有學者提出,并非所有的貪污罪對象都是公共財物。理由是根據《刑法》第二百七十一條第二款規定,國有公司、企業或者其他國有單位委派到非國有公司、企業以及其他單位從事公務的人員利用職務上的便利將本單位財物非法占為已有的,構成貪污罪。注意,《刑法》第二百七十一條第二款規定就是最后根據《刑法》第三百八十二條認定為貪污罪,而《刑法》第三百八十二條很明確要求對象是公共財物。實踐中,這種委派到非國有公司、企業的,主要就是發生在國有控股、參股的公司,里面包含有國資成分,才會發生委派,對象也可以是屬于公共財物,而且這類國資參股公司在認定犯罪數額時并不按照國資參股比例進行折算,侵吞多少都屬于國資。
二、國家工作人員的范圍,村干部特殊情況下才能認定為國家工作人員
1、純正的國家工作人員。就是在各級國家權力機關、行政機關、審判機關、檢察機關、軍隊、中國共產黨的各級機關、中國人民政治協商會議的各級機關中從事公務的人員。
2、次純正的國家工作人員。國有公司(純)、國有企業(純)、國有事業單位、人民團體(各民主黨派、各級共青團、工會、婦聯等群眾性組織)中從事公務的人員,這類人員以國家工作人員論。
3、欽差類國家工作人員。國家機關、國有公司(純)、國有企業(純)、國有事業單位委派到非國有公司、企業、事業單位、社會團體(學會、基金會、協會等)從事公務的人員,以國家工作人員論。(注意:此處委派主體沒有“人民團體”,實踐中要嚴格遵守罪行法定,如果遇到“人民團體”委派出去的人,不能認定為國家工作人員)

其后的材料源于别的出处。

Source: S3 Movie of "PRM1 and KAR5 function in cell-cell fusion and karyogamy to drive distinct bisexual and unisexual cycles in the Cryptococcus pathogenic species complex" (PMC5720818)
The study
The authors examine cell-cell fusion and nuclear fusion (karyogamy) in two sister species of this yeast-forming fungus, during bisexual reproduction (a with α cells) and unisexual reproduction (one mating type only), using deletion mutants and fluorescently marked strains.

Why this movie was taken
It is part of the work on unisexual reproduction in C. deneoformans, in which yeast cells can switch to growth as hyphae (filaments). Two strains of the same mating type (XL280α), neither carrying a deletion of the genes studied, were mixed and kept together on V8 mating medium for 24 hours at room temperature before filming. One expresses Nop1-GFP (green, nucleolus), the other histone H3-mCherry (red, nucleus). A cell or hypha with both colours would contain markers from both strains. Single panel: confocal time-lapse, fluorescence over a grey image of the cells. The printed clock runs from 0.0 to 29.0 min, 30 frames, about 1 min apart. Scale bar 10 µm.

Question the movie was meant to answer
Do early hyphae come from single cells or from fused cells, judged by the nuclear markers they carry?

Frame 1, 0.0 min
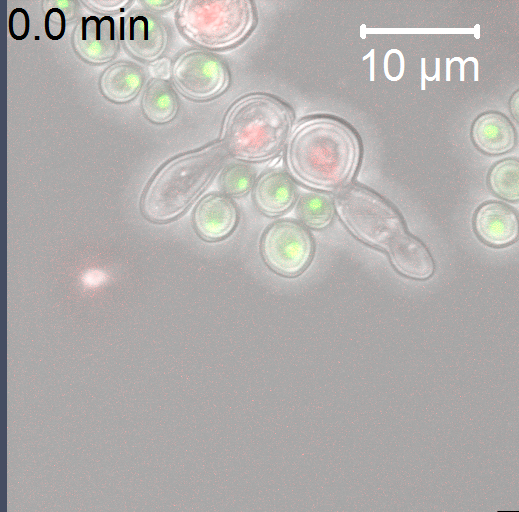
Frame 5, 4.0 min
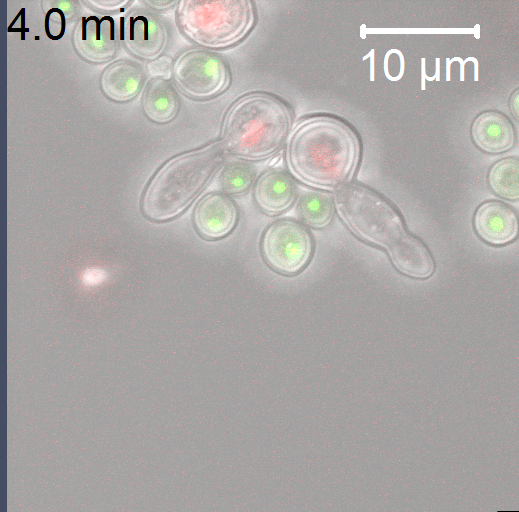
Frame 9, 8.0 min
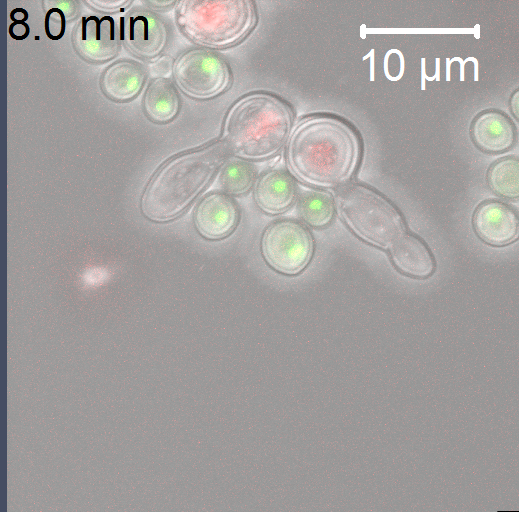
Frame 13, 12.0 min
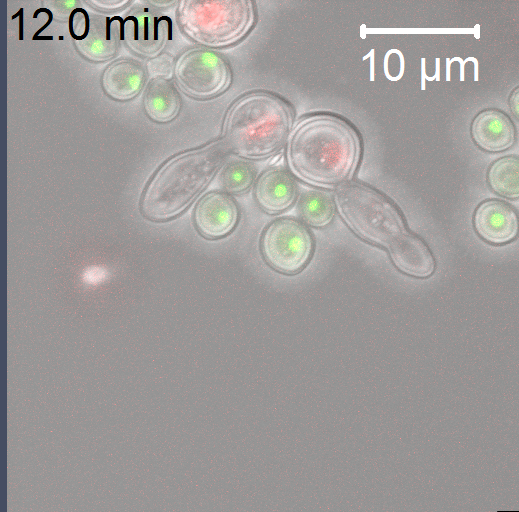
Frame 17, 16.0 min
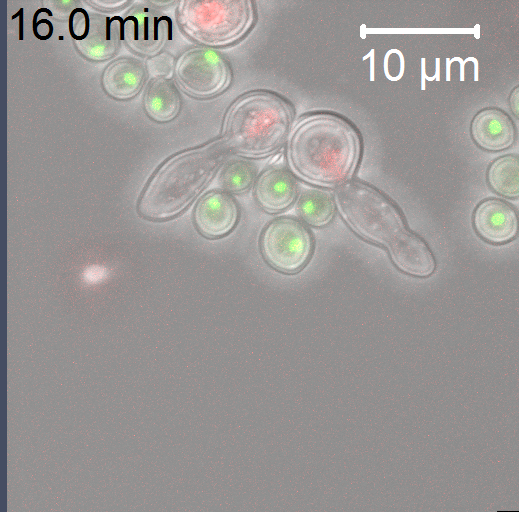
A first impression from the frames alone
Nuclei repeatedly approach the hyphal neck and withdraw without entering. Seen: the right mother's chromatin nears its neck at about 2-3, 16-18 and 23-27 min and returns toward the cell centre each time. The left mother's chromatin reaches its neck at about 18-25 min and then spreads along the adjacent wall. Neither enters, divides or separates. The two nuclei often move in opposite directions, so stage drift does not explain it. Known: in budding Cryptococcus, microtubules and dynein move the nucleus into the daughter for mitosis. Inference: positioning toward the neck may be running while a separate step, such as mitotic entry, neck anchoring or release from a retaining force, has not occurred. Passive jostling by vacuoles is an alternative, because yeast nuclei in the field also wander.

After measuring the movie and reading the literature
Nuclei wander toward the hyphal neck, then retreat
In 2 of 2 fungal cells seen with a filament in one movie, the nucleus stayed in the mother cell for half an hour, came close to the filament's opening and backed away, but no more often than confined random wandering would give.

What cannot be told comes first. With two cells, one focal plane and no microtubule, spindle-pole, septum or cell-cycle marker, the movie cannot show why these nuclei stay out of their filaments. The tests of repeated directed approach that could be run came out against it.

The observation itself holds. In 2 of 2 red-nucleus cells that have put out a filament, the nucleus stays in the round mother cell for 29 minutes. After drift removal, the right nucleus comes toward its neck at about 3, 17 and 25-27 min and withdraws each time. The left is near its neck at the start, withdraws, returns at 17-20 and 24 min, then slides along the wall. The chromatin edge comes within about 0.1 µm of the neck point once in each cell, and red never rises inside the filament. Steps are about ten times those of static debris. The reader's remark that the nuclei move oppositely is only weakly met (correlation -0.16).

Two measurements suggest orientation toward the neck. Each long axis stays within 27° of the neck direction in all frames, and one-minute steps are 2.4-2.8 times more variable along the neck axis (p about 0.007 and 0.008). Several speak against a neck-directed programme. The range along and across the neck axis is nearly equal; the right nucleus moves more sideways over eight minutes. Overall spread does not lie along the neck, and yeast nucleoli show step anisotropy of similar size. Visit counts match a confined random walk, and the right nucleus makes as many sideways visits. An elongated nucleus held in place by cell geometry would also give the bias.

The right filament hardly grew during its visits, so tip growth does not explain them; the left grew about 1 µm, overlapping its return (by eye).

I therefore favour confined wandering of a nucleus weakly oriented on the neck (50%), with passive jostling close behind (40%) and active failed insertion least likely (10%).

The paper uses this movie only to show that hyphae often come from single cells; the passages and Figs 6, 7, S8 and S11 say nothing of this motion. The nearest result is the highly mobile mother nucleus in Candida filamentation; in Cryptococcus yeast, entry into the bud at mitosis is well described. What is left as new is a description in two cells.

Deciding test: hours of z-stacks with tubulin and spindle-pole markers, whole hypha-free H3 cells as baseline, and microtubule loss.

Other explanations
(1) Passive jostling by vacuoles or crowding, orientation set by geometry: about 40%. For: yeast nucleoli wander (rms 0.10-0.50 µm against 0.76 and 0.57); visit counts fit a confined random walk; equal ranges along and across; bodies beside the nuclei move. Against: short-step bias along the neck in both cells, though an elongated nucleus slides along its long axis anyway. Vacuoles were not tracked.
(2) Active, repeated, failed insertion with a missing release or mitotic step (first reader's inference): about 10%. For: chromatin edge within 0.1 µm of the neck point once in each cell, then withdrawal without division. Against: no excess of visits, tapering does not track approach, no relevant marker.
(3) Stage drift: rejected. Focus change: not excluded with one plane; integrated red falls (R 64 to 51, L 56 to 50) with the general dimming.
(4) Septum or narrow neck blocking passage: not tested.
(5) Imaging damage: not tested; the left tip still grows.

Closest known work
Passages only were read of each.
Nearest in kind: PMC4767323, Candida albicans germ tubes at 1 frame/min: nucleus in dividing mother cells described as highly mobile, post-mitotic nuclei delayed at the presumptive septum. Same: mobile mother nucleus during filamentation. Differs: another phylum, nucleolar marker.
Nearest in organism: PMC6392335, Cryptococcus neoformans yeast: nucleus moves to the bud at mitosis under microtubules, Bim1 and dynein; unsegregated or neck-located nuclei when perturbed; neck-to-nucleus distance modelled. Differs: yeast buds.
PMC11142667: wild-type nucleus enters the bud and divides, about 6-7 min from neck to segregation. Here nuclei near the neck and retreat.
PMC6034078: Sad1 and premitotic migration.
PMC5626484: Ogataea, pre-anaphase nucleus unbiased and loosely oriented.
PMC8015250: fission yeast nucleus moves to growing tips without microtubules.
PMC8670703: unisexual ploidy; no nuclear motion in passages read.
PMC1618106 could not be opened.
Left as new: only the description, in 2 cells, of reversible approaches to the neck in a filamenting Cryptococcus mother cell.

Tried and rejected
Common drift: rejected. Tapered tip pulled to the neck: plausible by eye, but shape skew does not track the gap (r 0.10 and 0.05). The farthest point faced the neck in 80% and 70% of frames, but with an aligned long axis the baseline is about half and frames are not independent, so not used. Regular or excess visits: not above an AR(1) walk. Net spread along the neck: not found. Third red cell as hypha-free control: nearly still (step SD 0.02-0.035 µm) but cut by the frame edge and coarse, so not a valid control. GFP nucleoli: different marker, smaller cells, loose comparison only. Tip tracking by darkest pixel failed for the left tip, replaced by kymograph. S1 and S2 movies: not time-lapse.

注意:事業單位有國有事業單位、集體事業單位、民營事業單位。國有事業單位是指國家投資興辦管理的科研、教育、文化、衛生等單位。集體事業單位,如農村衛生院、村辦中小學等。民營事業單位如民辦中小學、科研機構等,是由集體出資或私人出資設立的。上述第2、3種均系國有事業單位中以及國有事業單位委派出去的人員從事公務的人才能成為國家工作人員。
人民團體具有官方和半官方性質的團體,跟一般在民政部門注冊登記的社會團體不同,社會團體中工作人員不屬于國家工作人員。
4、其他依照法律從事公務的人員。根據2003年11月13日最高人民法院的《全國法院審理經濟犯罪案件工作座談會紀要》規定,《刑法》第九十三條第二款規定的“其他依照法律從事公務的人員”具體包括:(1)依法履行職責的各級人民代表大會代表;(2)依法履行審判職責的人民陪審員;(3)協助鄉鎮人民政府、街道辦事處從事行政管理工作的村民委員會、居民委員會等農村和城市基層組織人員;(4)其他法律授權從事公務的人員。
村干部(包括村民小組長、村黨支部成員等)只有在第(3)協助政府從事行政管理工作時才能認定為國家工作人員。并由《全國人大常委會關于刑法第九十三條第二款的解釋》明確解釋具體協助政府行政事項:
①救災、搶險、防風、優撫、扶貧、移民、救濟款物的管理;
②社會捐助公益事業款物的管理;
③國有土地的經營和管理;
④土地征用補償費用的管理;
⑤代征、代繳稅款;
⑥有關計劃生育、戶籍、征兵工作;
⑦協助人民政府從事的其他行政管理工作。
三、村集體資金屬于公共財物(村辦企業財產、村提留資金、土地補償款、村辦經濟實體所獲得的利潤、村集體所有的自然資源出售、承包、租賃所得、村集體自我積累的資金等)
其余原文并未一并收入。